_Exercise_. Given the entries that follow, write out exactly the lines starting at the one containing "Frame 28, 00:27" and ending at the one containing "Frame 87, 01:26", both ends included, and only those.

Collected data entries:
- - -

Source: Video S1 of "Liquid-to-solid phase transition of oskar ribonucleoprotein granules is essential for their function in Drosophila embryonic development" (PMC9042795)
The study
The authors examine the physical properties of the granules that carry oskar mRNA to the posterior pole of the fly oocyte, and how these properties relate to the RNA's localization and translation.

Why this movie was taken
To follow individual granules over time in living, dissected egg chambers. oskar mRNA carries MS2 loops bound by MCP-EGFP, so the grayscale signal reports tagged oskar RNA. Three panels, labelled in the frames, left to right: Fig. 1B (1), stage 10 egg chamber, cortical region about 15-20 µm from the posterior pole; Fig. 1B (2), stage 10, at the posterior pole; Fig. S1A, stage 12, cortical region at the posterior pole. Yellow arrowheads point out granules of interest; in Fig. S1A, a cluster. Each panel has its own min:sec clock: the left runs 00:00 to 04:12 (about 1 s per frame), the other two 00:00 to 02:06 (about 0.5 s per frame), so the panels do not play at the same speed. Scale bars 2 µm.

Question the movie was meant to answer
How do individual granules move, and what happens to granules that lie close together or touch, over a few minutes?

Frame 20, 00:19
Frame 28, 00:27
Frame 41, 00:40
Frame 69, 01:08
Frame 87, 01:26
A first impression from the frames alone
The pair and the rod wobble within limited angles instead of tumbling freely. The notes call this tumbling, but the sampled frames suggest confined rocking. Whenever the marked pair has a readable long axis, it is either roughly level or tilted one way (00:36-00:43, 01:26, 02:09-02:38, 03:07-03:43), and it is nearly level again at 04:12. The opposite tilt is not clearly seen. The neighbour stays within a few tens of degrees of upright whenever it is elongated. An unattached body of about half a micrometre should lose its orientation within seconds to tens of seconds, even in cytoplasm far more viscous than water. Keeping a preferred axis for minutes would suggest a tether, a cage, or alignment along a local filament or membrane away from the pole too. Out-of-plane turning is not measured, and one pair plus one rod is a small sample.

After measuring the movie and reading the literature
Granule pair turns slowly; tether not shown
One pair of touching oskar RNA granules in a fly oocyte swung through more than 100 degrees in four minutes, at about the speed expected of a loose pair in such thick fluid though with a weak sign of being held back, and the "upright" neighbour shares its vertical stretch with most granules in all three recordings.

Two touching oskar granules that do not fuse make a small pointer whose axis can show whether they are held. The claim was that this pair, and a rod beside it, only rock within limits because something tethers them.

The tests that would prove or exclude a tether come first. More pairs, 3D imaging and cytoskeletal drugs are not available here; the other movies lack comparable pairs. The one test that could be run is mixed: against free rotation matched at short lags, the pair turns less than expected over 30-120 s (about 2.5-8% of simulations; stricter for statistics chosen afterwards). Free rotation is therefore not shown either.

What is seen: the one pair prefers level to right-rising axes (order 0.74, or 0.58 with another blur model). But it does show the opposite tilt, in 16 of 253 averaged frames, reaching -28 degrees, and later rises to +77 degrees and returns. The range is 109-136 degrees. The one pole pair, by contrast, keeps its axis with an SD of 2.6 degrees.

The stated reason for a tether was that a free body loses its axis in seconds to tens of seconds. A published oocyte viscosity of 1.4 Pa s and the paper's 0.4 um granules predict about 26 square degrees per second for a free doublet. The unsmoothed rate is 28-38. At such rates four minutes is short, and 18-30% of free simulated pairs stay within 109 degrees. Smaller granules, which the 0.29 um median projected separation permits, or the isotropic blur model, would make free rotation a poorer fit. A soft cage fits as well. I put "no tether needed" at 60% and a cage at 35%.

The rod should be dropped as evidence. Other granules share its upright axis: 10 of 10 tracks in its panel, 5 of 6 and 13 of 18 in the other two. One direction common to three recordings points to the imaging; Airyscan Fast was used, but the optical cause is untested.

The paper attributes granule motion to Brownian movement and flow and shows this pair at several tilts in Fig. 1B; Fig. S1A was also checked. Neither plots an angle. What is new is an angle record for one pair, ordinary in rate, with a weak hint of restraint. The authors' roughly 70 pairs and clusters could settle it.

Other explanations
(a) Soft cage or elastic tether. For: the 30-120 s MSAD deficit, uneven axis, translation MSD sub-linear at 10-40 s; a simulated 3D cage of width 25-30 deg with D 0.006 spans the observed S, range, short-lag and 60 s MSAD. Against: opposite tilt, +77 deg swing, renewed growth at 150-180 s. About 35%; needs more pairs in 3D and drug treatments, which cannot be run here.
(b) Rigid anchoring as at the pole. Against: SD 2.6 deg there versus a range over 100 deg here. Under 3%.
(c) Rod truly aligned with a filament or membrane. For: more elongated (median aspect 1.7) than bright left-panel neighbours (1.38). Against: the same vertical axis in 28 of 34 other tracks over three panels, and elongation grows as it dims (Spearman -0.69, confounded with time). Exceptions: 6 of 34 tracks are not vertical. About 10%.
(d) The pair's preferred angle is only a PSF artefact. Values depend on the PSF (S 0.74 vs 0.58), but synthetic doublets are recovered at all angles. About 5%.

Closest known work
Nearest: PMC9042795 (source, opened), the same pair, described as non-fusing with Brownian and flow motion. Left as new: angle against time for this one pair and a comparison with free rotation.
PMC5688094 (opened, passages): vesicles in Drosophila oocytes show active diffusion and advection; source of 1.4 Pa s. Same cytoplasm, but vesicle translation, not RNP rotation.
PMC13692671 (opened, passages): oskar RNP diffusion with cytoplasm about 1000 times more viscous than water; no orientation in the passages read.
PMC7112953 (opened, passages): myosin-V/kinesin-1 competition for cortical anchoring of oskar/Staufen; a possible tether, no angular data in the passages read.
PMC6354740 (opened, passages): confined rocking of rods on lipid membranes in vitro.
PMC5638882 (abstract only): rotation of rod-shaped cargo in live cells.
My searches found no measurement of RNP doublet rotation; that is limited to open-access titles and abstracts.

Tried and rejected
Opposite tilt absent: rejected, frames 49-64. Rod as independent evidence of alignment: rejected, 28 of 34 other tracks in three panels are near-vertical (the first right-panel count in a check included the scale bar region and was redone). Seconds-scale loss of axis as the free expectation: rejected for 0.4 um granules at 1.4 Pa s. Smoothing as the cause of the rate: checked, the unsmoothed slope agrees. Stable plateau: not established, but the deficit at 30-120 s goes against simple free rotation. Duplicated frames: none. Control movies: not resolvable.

- - -

_Result for this task_.
Frame 28, 00:27
Frame 41, 00:40
Frame 69, 01:08
Frame 87, 01:26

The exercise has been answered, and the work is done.